For the entries below, how many lines contain the word "mice"? Reply with the number and nothing else.

====

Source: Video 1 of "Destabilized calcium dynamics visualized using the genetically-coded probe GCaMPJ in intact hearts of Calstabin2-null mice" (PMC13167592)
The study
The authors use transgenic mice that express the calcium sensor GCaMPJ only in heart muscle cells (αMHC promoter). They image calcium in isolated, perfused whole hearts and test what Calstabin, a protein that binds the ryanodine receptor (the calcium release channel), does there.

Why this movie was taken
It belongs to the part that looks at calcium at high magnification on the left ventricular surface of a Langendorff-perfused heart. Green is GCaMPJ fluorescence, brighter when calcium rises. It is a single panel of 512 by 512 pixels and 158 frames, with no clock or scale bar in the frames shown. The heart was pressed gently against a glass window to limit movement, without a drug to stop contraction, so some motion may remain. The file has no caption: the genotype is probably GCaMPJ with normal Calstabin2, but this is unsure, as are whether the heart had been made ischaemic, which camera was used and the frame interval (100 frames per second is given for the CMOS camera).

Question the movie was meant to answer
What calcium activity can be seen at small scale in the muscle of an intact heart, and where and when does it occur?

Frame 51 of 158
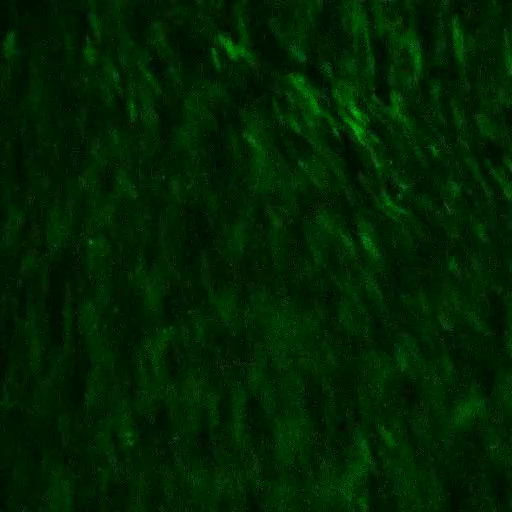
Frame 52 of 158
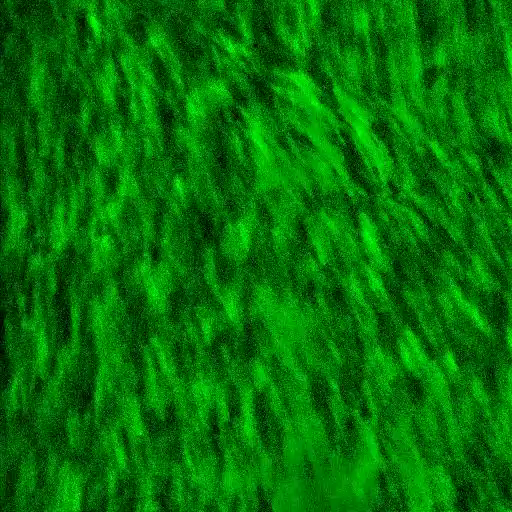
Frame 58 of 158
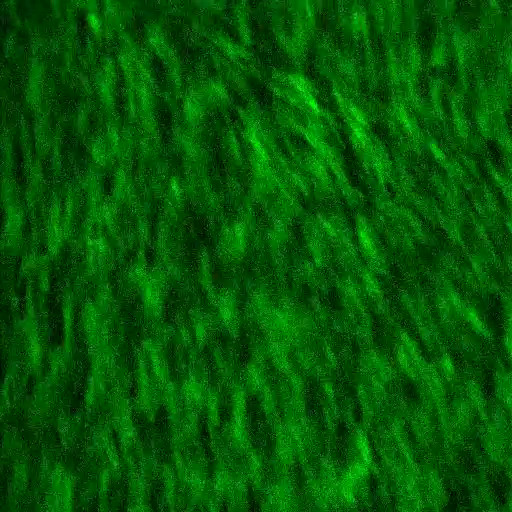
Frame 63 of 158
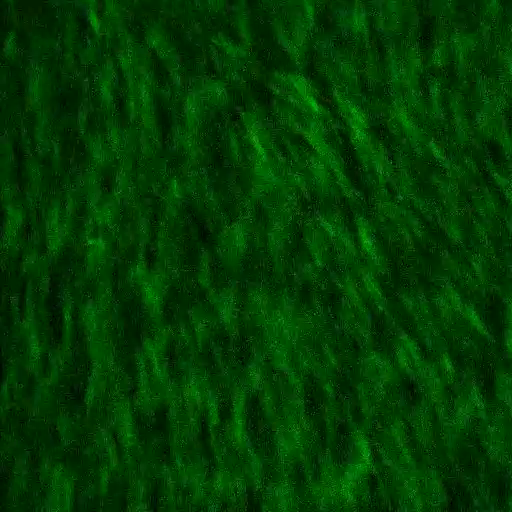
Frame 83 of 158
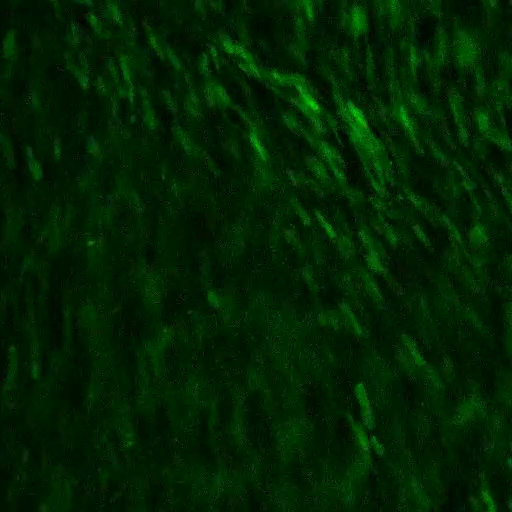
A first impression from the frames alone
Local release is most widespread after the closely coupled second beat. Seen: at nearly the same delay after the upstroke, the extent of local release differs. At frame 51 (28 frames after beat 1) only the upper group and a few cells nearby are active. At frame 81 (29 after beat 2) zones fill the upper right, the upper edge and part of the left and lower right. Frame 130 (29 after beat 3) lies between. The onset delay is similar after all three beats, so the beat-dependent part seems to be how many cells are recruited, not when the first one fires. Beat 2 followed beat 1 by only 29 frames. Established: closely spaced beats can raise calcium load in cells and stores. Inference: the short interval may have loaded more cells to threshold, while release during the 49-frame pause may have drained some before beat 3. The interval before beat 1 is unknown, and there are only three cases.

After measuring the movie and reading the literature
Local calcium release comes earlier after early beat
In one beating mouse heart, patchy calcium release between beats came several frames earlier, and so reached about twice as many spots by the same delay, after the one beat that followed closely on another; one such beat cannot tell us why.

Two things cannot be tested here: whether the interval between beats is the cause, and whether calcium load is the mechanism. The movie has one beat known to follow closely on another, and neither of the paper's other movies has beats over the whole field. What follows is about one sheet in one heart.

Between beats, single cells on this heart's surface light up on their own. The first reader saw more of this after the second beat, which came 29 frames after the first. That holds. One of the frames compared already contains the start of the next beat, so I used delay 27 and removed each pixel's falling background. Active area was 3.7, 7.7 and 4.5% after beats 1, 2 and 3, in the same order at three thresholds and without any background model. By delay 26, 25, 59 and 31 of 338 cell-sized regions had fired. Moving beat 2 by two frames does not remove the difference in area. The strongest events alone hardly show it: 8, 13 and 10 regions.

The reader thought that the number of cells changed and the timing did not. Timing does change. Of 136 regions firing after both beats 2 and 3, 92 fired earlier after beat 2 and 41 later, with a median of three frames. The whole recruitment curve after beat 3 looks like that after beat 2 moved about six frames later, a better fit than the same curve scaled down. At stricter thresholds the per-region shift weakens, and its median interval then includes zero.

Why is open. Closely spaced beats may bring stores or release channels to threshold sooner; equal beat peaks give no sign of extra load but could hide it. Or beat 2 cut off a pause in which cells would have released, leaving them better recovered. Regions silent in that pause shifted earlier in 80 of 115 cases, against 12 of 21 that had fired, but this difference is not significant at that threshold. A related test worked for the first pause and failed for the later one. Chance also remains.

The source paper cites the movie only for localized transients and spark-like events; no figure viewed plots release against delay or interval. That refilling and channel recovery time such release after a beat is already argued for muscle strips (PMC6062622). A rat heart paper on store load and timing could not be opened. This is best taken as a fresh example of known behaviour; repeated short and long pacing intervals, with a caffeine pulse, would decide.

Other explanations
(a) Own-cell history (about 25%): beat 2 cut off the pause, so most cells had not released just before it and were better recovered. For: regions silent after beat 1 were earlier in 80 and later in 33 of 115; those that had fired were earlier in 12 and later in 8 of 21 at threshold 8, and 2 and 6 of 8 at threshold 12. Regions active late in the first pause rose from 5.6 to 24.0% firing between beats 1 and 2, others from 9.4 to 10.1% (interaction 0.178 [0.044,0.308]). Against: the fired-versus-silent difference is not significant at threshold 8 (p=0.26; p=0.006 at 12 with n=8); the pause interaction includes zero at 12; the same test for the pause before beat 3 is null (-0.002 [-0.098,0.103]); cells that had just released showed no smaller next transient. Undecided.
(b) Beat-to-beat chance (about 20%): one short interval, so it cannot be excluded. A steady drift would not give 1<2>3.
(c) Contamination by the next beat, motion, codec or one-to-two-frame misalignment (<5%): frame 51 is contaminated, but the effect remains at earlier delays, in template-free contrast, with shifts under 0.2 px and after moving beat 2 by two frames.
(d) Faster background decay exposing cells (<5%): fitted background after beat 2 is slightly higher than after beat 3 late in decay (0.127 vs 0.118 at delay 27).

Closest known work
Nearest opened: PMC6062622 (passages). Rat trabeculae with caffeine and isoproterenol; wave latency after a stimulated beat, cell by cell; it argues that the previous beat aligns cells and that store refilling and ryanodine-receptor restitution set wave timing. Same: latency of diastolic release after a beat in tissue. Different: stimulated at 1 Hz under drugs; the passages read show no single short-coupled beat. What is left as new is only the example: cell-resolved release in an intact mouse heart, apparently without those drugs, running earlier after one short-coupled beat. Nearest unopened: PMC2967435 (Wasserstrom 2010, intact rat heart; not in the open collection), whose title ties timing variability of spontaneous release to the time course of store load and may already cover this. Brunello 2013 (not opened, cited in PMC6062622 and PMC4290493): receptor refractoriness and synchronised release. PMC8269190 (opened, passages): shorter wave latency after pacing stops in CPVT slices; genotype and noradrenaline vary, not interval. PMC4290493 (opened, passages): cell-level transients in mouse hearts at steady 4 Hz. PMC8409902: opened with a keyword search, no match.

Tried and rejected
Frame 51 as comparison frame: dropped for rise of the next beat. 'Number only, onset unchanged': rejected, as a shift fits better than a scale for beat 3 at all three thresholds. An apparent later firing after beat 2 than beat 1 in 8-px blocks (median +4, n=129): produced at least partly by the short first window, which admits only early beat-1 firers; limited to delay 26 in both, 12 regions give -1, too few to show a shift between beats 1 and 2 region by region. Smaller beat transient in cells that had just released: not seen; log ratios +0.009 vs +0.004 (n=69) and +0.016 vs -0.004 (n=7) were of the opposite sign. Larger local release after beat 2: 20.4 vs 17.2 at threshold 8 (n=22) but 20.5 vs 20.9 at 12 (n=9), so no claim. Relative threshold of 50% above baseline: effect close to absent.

====

SOLUTION FOR THIS PROBLEM —
2